A proposta original visava apenas a conscientização em relação a crimes cibernéticos afetando crianças e adolescentes, mas o substitutivo ampliou o alcance para incluir pessoas com deficiência, em uma tentativa de abordar a questão de maneira mais abrangente. Na visão da relatora, o uso da tecnologia para fins que possam comprometer os direitos humanos é “inadmissível”.
“É inadmissível que a tecnologia seja utilizada com finalidade tão absurda, eticamente condenável e flagrantemente violadora dos direitos humanos e da integridade das pessoas”, afirmou a deputada.

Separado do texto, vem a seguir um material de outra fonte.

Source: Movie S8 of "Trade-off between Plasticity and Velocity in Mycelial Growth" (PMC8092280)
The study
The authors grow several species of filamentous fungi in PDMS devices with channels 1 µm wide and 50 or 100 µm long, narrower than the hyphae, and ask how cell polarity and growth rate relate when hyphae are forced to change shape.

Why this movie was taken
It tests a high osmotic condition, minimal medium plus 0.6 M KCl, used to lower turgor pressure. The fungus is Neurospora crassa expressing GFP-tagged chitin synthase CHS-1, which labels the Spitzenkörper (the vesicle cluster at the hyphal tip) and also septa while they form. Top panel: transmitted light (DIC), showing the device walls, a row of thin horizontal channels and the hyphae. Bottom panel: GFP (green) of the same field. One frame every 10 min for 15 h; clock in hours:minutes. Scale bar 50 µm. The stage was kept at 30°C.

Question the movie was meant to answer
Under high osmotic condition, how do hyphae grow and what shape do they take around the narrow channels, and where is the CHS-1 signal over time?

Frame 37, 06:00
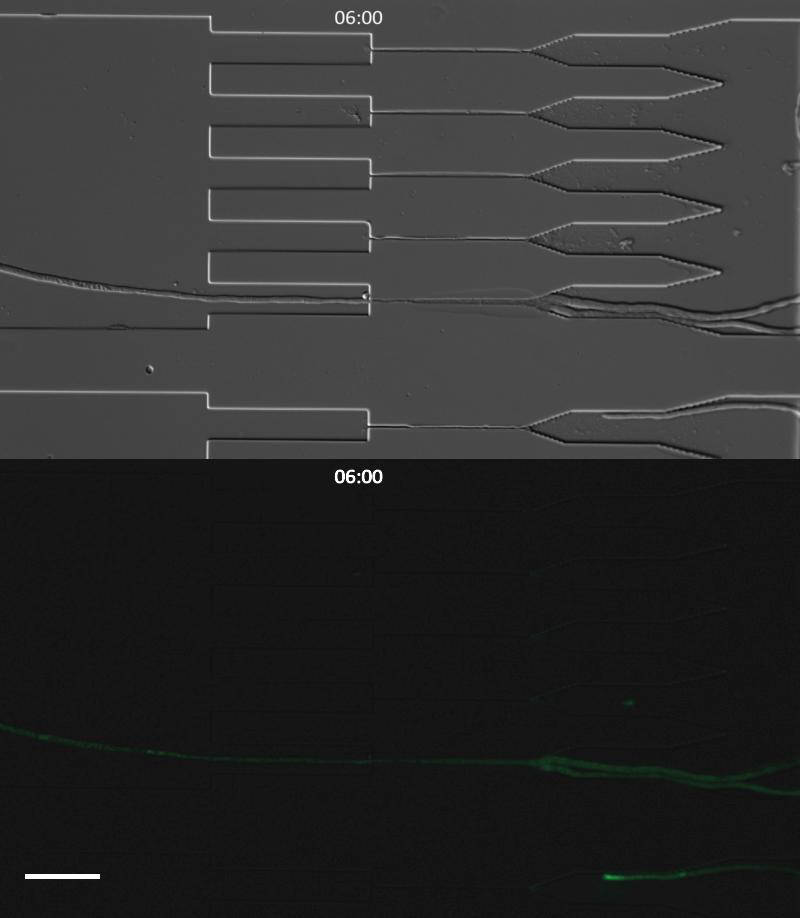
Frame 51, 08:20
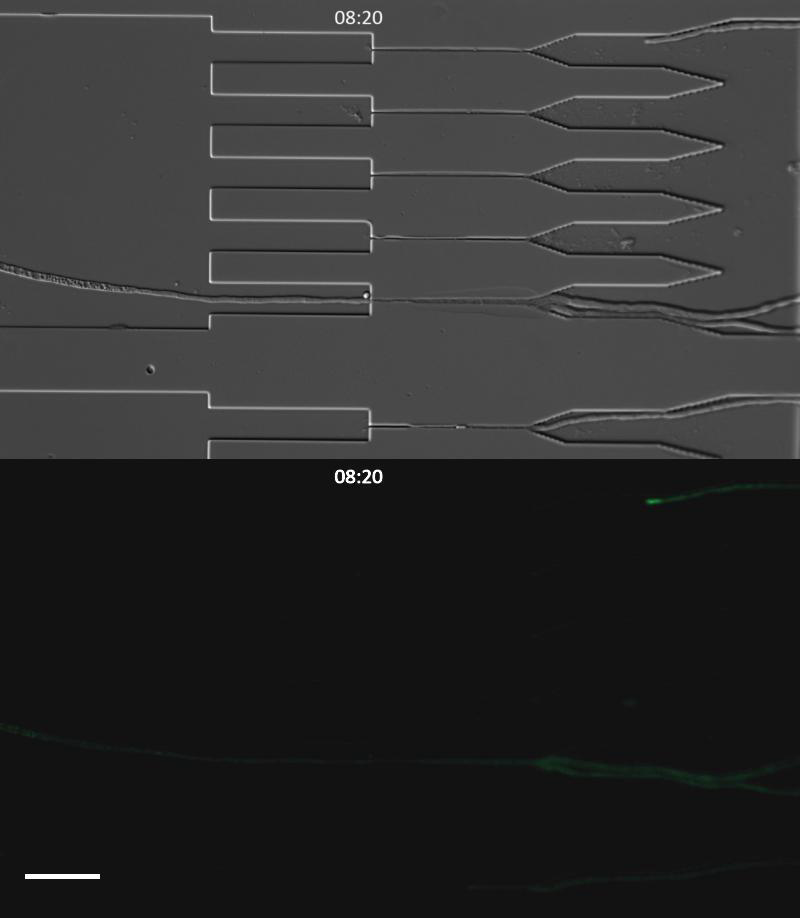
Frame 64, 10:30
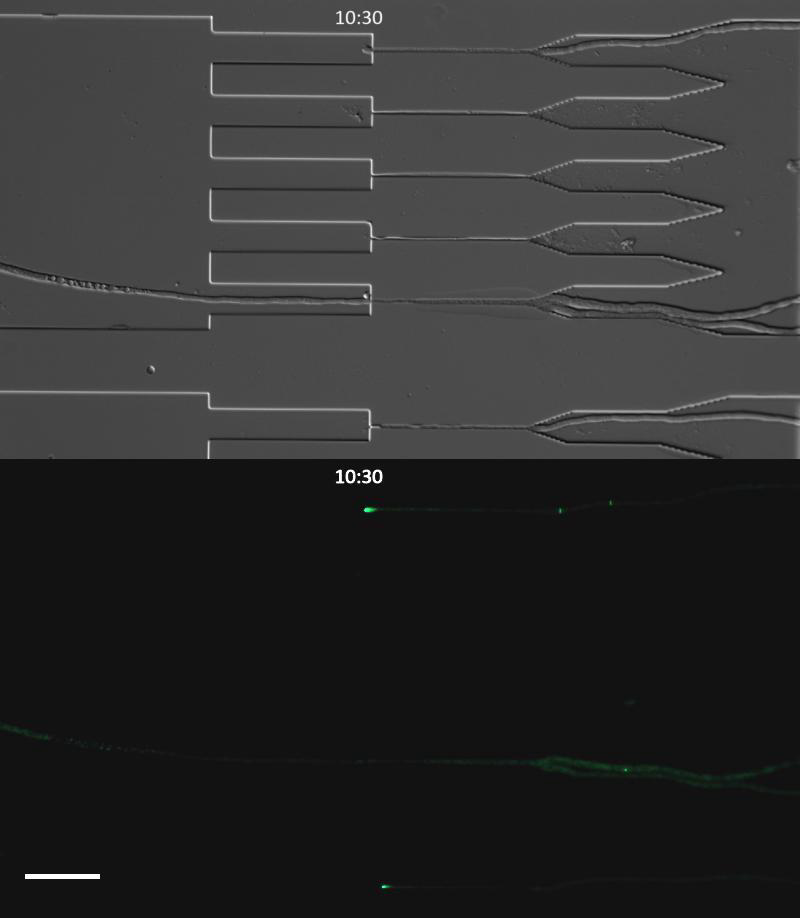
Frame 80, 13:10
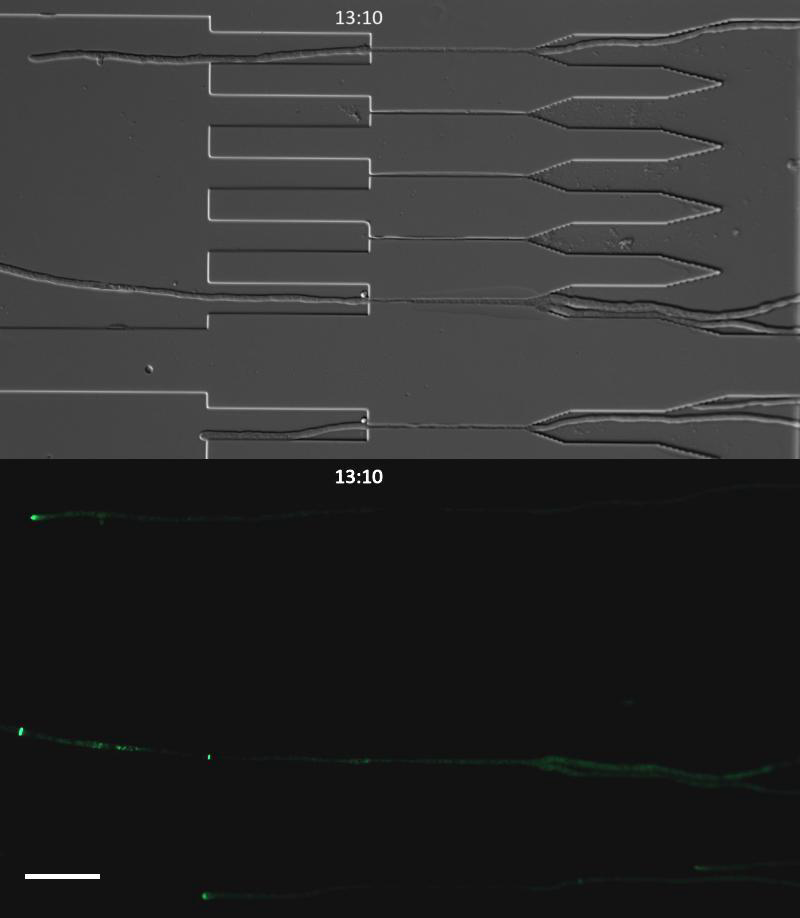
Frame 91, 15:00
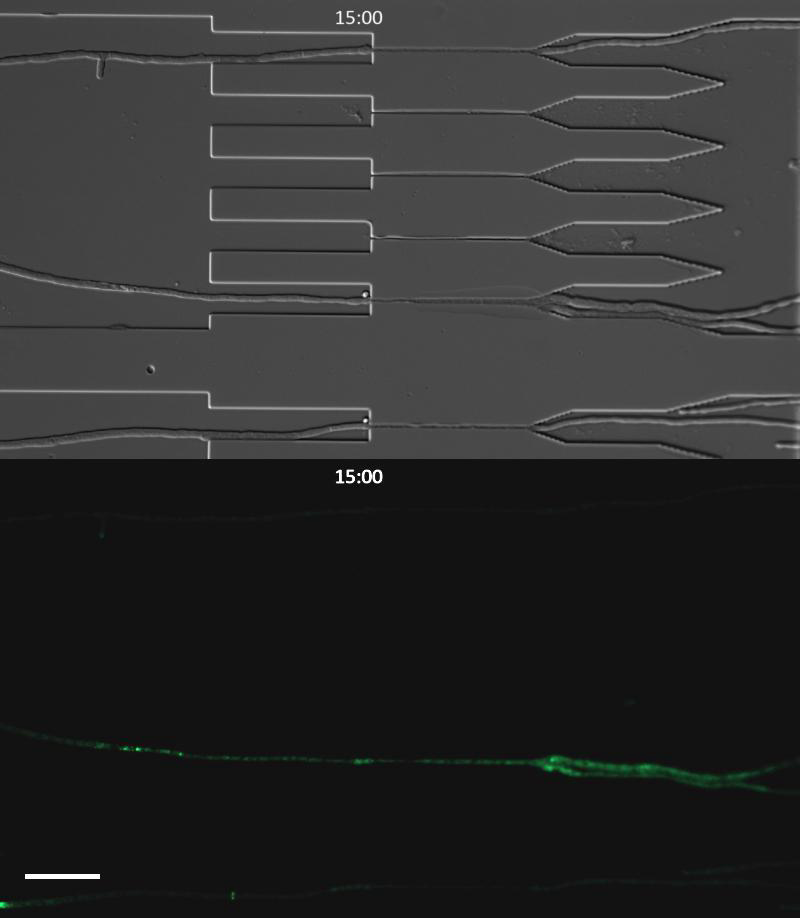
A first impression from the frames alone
A compact CHS-1 patch starts at an old septum and travels backward into the vacuolated compartment. Seen: a CHS-1 patch forms at the earlier septum by 11:00 and moves about 45 µm toward the channel from 11:30 to 12:20, staying compact at first. That is about 0.9 µm/min, within the range of slow tip growth here and opposite to the tube's original direction. Established: intrahyphal hyphae can grow from septa into dead or ageing compartments. Inference: a septal plug is repolarised into a tip with its own Spitzenkörper. Backward cytoplasmic flow or a moving organelle cluster remains possible.

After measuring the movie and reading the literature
Fungal growth tip heads backward inside old tube
In one salt-stressed Neurospora hypha, a bright growth-tip marker formed at an old cross-wall and advanced about 50 µm back through a degenerating compartment, after which a new cross-wall formed behind it, as expected if the fungus was regrowing inside its own tube.

A fungal hypha is a tube divided by perforated cross-walls. If a compartment fails, a living neighbour can grow inside the old tube (known). The first reader suggested that this happened here, in reverse.

What cannot be tested comes first. There are no wall, membrane or viability dyes, no inner wall is resolved, and an automatic search for a moving DIC front failed. The claim rests on one backward patch, in one of three hyphae. None of about ten septal bands in the two other hyphae moved, although most were watched for less time. Four other movies gave no repeat; none used KCl.

The motion itself is clear. A septum formed about 210 µm past the channel exit, seen as a CHS-1 band from frame 20. In frames 52-66 the channel-side compartment was vacuolated, dim in GFP, with fixed specks. At frame 67 a CHS-1 patch appeared at the old septum, crept, then advanced at about 0.85 µm/min, about 50 µm in total.

The reader's refutation test was co-movement of particles. Up to frame 72 the puncta ahead stayed within 1 px per frame while the patch moved 17 px; the method recovers imposed shifts. From frame 72 to 75 they shift 1-5 px at weaker correlation, so pushing or flow near the front is possible. Later a transverse CHS-1 band formed at x=59, in the newly entered stretch. That favours living, septating cytoplasm there (inference).

Some measurements go against a simple story. Vacuole texture fell along the whole compartment in frames 64-70, before the patch arrived. Either the compartment collapsed first, or it was recovering, as it had by frame 40. Pressure-driven bulging and refilling therefore remain open. I put intrahyphal growth at 75%; plugging, death and conversion of a plug into a tip are untested.

Two forward-moving patches occur in the same hypha. The one of frames 71-80 suggests entry from both ends, but it moved only about 12 µm with little GFP behind it, so I give that reading 0.3. The one of frames 28-36 is not claimed.

The paper passages, Fig. 2, Fig. 4, Table S1 and the visible panels of Fig. S1 do not report this; panel S1J could not be displayed. The nearest paper opened is PMC4576100. A likely closer one, PMC5610538, was unavailable. What is left as new is a single live track of a tip marker running back toward the base.

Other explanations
1. Bulk flow or refilling through a reopened septum, about 12%. For: the DIC texture fell ahead of the patch; GFP ahead shifts 1-5 px in frames 72-75; the compartment had recovered once before. Against: puncta stationary to frame 72 while the patch moved 17 px. 2. Membrane bulge or septal plug pushed by a pressure difference without wall growth, about 8%. For: vacuole collapse just before, acceleration, possible pushing of residue. Against: strong chitin synthase apex, later septum-like band at x=59; no dye to exclude it. 3. Moving organelle or vesicle cluster in shared cytoplasm, about 4%. Against: septal origin, GFP step across the septum, band behind. 4. Drift, focus or display artefact, 1% or less: septal bands stay put after registration; block compression affects shape, not a 50 µm path.

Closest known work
Nearest opened: PMC4576100 (passages), A. fumigatus in microfluidic chambers; after caspofungin-induced tip lysis, septa form and hyphae grow within dead cells. Same: regrowth inside a failed stretch of the same hypha, live imaging. Different: species, drug-induced lysis; the passages read give no moving tip marker and no direction. It also states that intrahyphal hyphae were proposed to aid survival of stress in other fungi. PMC5567307 (passages): intrahyphal hyphae by electron microscopy in a Cryphonectria wall-signalling mutant. PMC5610538 (not available; title only): regenerative intrahyphal growth with glucan synthase dynamics in A. fumigatus; probably closer, unread. PMC4011870 (abstract only): CHS-1 at N. crassa septa. Left as new: one Spitzenkörper-marker track directed back toward the hypha's base, in N. crassa with KCl.

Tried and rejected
First centreline left the hypha; a check discarded, redone in a check. First S5 rows misplaced, redone. S3 nuclei entering an emptied stretch (segment 3, x528) show no identifiable inner tip; not counted. The forward patch of frames 28-36 is no longer offered as intrahyphal growth: DIC shifts ahead of it are inconsistent (r mostly 0.4-0.7) and the compartment cleared by frame 40 beyond where that patch stopped. My earlier statement that smooth cytoplasm replaces vacuoles as the patch passes is withdrawn, since smoothing began earlier. DIC shifts ahead of the backward patch are mostly 0 or ±1 px, with outliers of -11 (65-66) and 9 (74-75); the featureless control stretch also gave up to 5 px, so DIC shifts are weak evidence.

A campanha que se propõe será realizada pelo governo federal em parceria com estados, municípios e entidades da sociedade civil. As ações incluirão palestras, congressos e seminários para discutir ética e as consequências dos crimes digitais. Além disso, haverá a divulgação de informações por meio de plataformas digitais e tradicionais, com o objetivo de educar a população sobre as melhores práticas de combate a esses crimes.
Entre os objetivos da campanha, destaca-se a capacitação de profissionais da educação para que eles possam reconhecer e enfrentar condutas ilícitas de forma eficaz. A legislação propõe também alterações no Estatuto da Criança e do Adolescente, prevendo ações educativas para a prevenção de crimes cibernéticos, além de medidas que constem no Estatuto da Pessoa com Deficiência, assegurando que o Estado atue de forma educacional e preventiva.
As despesas relacionadas à implementação da campanha poderão ser financiadas através de recursos do Fundo de Direitos Difusos (conforme a Lei 7.347/95), além de dotações orçamentárias, convênios e doações.
Esta importante proposta ainda passará pela análise de várias comissões, e, para sua aprovação final, deve ser submetida à votação na Câmara e no Senado. Se aprovada, representa um avanço significativo na proteção de grupos vulneráveis em um cenário tecnológico em constante evolução.
“A eficácia dessa medida depende da articulação entre os diversos entes federados e da conscientização da sociedade civil”, ressaltou um especialista na área jurídica.
A medida esperada pode ter impactos profundos na conscientização sobre a utilização responsável da tecnologia e na proteção dos direitos humanos, especialmente em um contexto onde as crimes digitais estão em ascensão. Essa reflexão é fundamental para advogados e estudantes de Direito que buscam compreender a relação entre tecnologia, legislação e direitos fundamentais.